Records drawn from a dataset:
============

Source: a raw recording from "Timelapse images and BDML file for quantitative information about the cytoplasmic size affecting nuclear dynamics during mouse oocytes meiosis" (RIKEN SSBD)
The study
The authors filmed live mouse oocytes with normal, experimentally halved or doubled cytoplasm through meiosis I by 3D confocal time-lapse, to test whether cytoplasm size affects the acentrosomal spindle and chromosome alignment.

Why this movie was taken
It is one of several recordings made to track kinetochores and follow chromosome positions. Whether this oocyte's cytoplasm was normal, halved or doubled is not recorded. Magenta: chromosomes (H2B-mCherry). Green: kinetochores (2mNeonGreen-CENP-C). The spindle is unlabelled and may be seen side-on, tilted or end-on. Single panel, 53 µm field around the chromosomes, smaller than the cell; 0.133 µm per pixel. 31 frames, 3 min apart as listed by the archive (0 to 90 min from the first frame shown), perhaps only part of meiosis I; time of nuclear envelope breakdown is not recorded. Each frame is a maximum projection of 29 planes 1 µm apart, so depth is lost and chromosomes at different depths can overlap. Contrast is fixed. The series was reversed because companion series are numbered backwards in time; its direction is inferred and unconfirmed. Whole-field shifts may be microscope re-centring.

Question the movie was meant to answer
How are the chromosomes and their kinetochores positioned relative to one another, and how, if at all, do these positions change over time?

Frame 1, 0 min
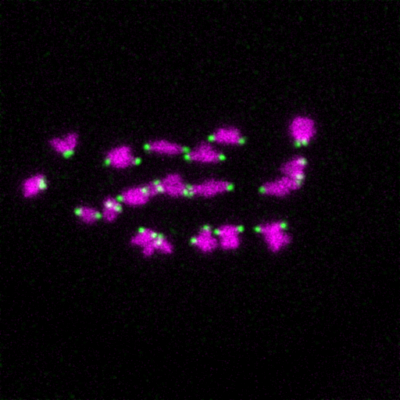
The system is a mouse oocyte in meiosis I, whose 20 bivalents (paired homologous chromosomes) must align before the homologs separate. CENP-C marks the kinetochores, where spindle microtubules attach, and H2B marks chromatin. In other work on mouse oocytes, the two sister kinetochores of each homolog act largely as one unit, so a correctly attached bivalent has its two kinetochore units pulled toward opposite poles while chiasmata hold the homologs together. The spindle forms without centrosomes, and the study asks whether cytoplasm size affects how well it aligns the bivalents.

Here the bivalents are unaligned, consistent with prometaphase. Roughly twenty chromatin bodies, some overlapping in projection, spread about 39 µm along one axis and 19 µm across it, with no single plate. Many central bivalents lie along the long axis with kinetochores at both ends, some about 5 µm apart, suggesting bipolar stretch on a spindle probably seen near side-on. In the lower row, kinetochores face inward and arms outward, as expected for bivalents riding the surface of the unlabelled spindle. Three outlying bivalents, two at one end and one at the other, hold their kinetochores close together and facing inward, so they are probably not yet stretched between the poles, although a tilted bivalent could look similar.

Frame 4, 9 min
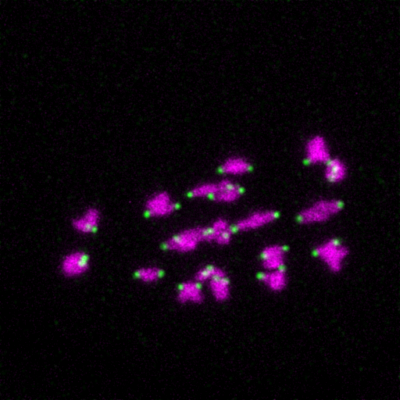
The spindle is still sorting bivalents individually, and no plate forms: chromatin still spans about 38 µm. The outlier with paired kinetochores beside the four-bivalent end group gains tension or a new orientation. Its CENP-C spots separate from about 1 to 3 µm by 3 min and stay apart, roughly parallel to the long axis, suggesting attachment toward both poles, though turning in depth could add to this. The two outliers at the opposite end keep their kinetochores close together and remain peripheral.

One bivalent with close kinetochores appears to leave the small stretched bivalent near that end and join the lower row. It moves about 7 µm farther from the outermost chromosome, mostly by 6 min, while the central row holds position. It is probably sliding along the spindle surface by lateral microtubule contacts, before full stretch. At the other end, a bivalent shifts outward by about 2 µm, so movement is not uniformly inward.

The array also tilts by 10–15°, consistent with whole-spindle rotation.

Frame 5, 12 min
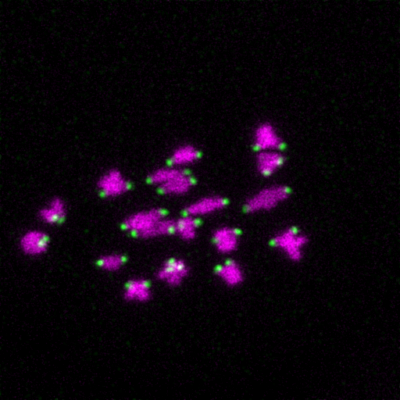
The spindle is still adjusting bivalents one by one, and alignment remains incomplete. At the four-bivalent end, the bivalent with close kinetochores moves inward about 2.5 µm relative to the array, and its CENP-C spots separate from about 1.3 to 2.3 µm. Its upper neighbour's also widen, from about 2.9 to 3.6 µm. Both changes fit growing pull toward opposite poles, although turning in depth could contribute.

Attachment does not progress uniformly. In the lower row, one bivalent drops away from its neighbour while its kinetochore spacing shrinks from about 3 to 1.6 µm, so it has either turned or lost tension, perhaps through an attachment being released for correction. Two other lower-row bivalents now overlap in projection.

In the central row, overlapping bivalents resolve into two that appear stretched over 5–6 µm and one compact body. The two opposite outliers keep paired kinetochores, and chromatin still spans about 38 µm. The array's shared shift of about 6 µm could be re-centring, so it is not evidence of congression.

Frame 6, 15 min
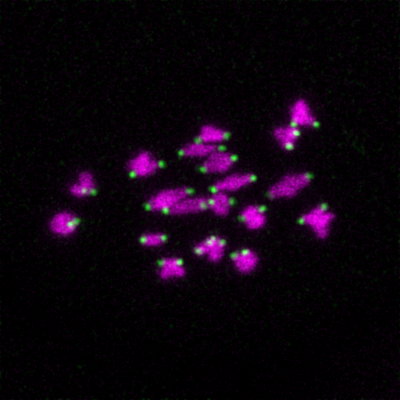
The spindle is repositioning individual bivalents along its length, without yet gathering a plate. After discounting the shared shift of about 5 µm, probably re-centring, several bivalents near the ends move inward: the small stretched one by about 1.5 µm, and at the four-bivalent end the long stretched one by about 1.4 µm and the inner of the upper pair by a similar amount. In the upper row, a bivalent slides about 1.5 µm away from the middle, so movement is not all congression. Its CENP-C spots travel together at a near-constant 4.5 µm, as expected if fibres on one side shorten while those opposite lengthen.

The upper pair's kinetochore spacings shrink, from about 3.6 to 3.0 and 2.3 to 2.0 µm, weakening my earlier reading of steadily growing pull; fluctuating tension or turning fits better. The displaced lower-row bivalent does not return to the neighbour it left. It moves more than 2 µm along the row toward the outlier side, its kinetochores still about 1.5 µm apart. Both opposite outliers remain peripheral, and the 38 µm span is unchanged.

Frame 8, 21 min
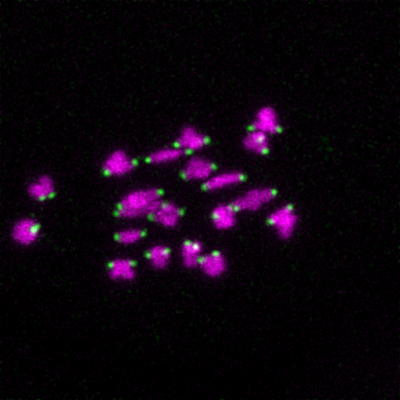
The spindle is still moving bivalents independently along its length, in both directions, so this remains prometaphase without a plate. Relative to the array's mean (whose shared shift of about 4 µm may be re-centring), a stretched central bivalent slides about 3 µm toward the four-bivalent end. Its kinetochores stay 4.6–5.5 µm apart, supporting coordinated fibre shortening and lengthening under sustained bipolar pull. Its compact neighbour moves about 3 µm the other way, mostly after 18 min, so the two separate from about 3 to 8.6 µm. That neighbour's own CENP-C spots open along the axis from about 2.7 to 4.2 µm, so it too probably comes under pull from both poles as it slides.

In the lower row, one bivalent moves past the small stretched one toward the outliers, largely by 18 min, and the overlapping pair separates.

The previously displaced lower-row bivalent's CENP-C spacing goes from about 1.6 to 3.4 and back to 2.3 µm, while the outermost upper bivalent's recovers to about 3.8 µm. Both support fluctuating tension or turning rather than steady gain. The opposite outliers keep their kinetochores close together, and the 38 µm span persists.

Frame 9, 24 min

============

:: To do ::
No picture is to be printed. Output exactly the lines above from the line containing "In the central" through the line containing "The spindle is still moving".

:: Solution to the problem ::
In the central row, overlapping bivalents resolve into two that appear stretched over 5–6 µm and one compact body. The two opposite outliers keep paired kinetochores, and chromatin still spans about 38 µm. The array's shared shift of about 6 µm could be re-centring, so it is not evidence of congression.

Frame 6, 15 min
The spindle is repositioning individual bivalents along its length, without yet gathering a plate. After discounting the shared shift of about 5 µm, probably re-centring, several bivalents near the ends move inward: the small stretched one by about 1.5 µm, and at the four-bivalent end the long stretched one by about 1.4 µm and the inner of the upper pair by a similar amount. In the upper row, a bivalent slides about 1.5 µm away from the middle, so movement is not all congression. Its CENP-C spots travel together at a near-constant 4.5 µm, as expected if fibres on one side shorten while those opposite lengthen.

The upper pair's kinetochore spacings shrink, from about 3.6 to 3.0 and 2.3 to 2.0 µm, weakening my earlier reading of steadily growing pull; fluctuating tension or turning fits better. The displaced lower-row bivalent does not return to the neighbour it left. It moves more than 2 µm along the row toward the outlier side, its kinetochores still about 1.5 µm apart. Both opposite outliers remain peripheral, and the 38 µm span is unchanged.

Frame 8, 21 min
The spindle is still moving bivalents independently along its length, in both directions, so this remains prometaphase without a plate. Relative to the array's mean (whose shared shift of about 4 µm may be re-centring), a stretched central bivalent slides about 3 µm toward the four-bivalent end. Its kinetochores stay 4.6–5.5 µm apart, supporting coordinated fibre shortening and lengthening under sustained bipolar pull. Its compact neighbour moves about 3 µm the other way, mostly after 18 min, so the two separate from about 3 to 8.6 µm. That neighbour's own CENP-C spots open along the axis from about 2.7 to 4.2 µm, so it too probably comes under pull from both poles as it slides.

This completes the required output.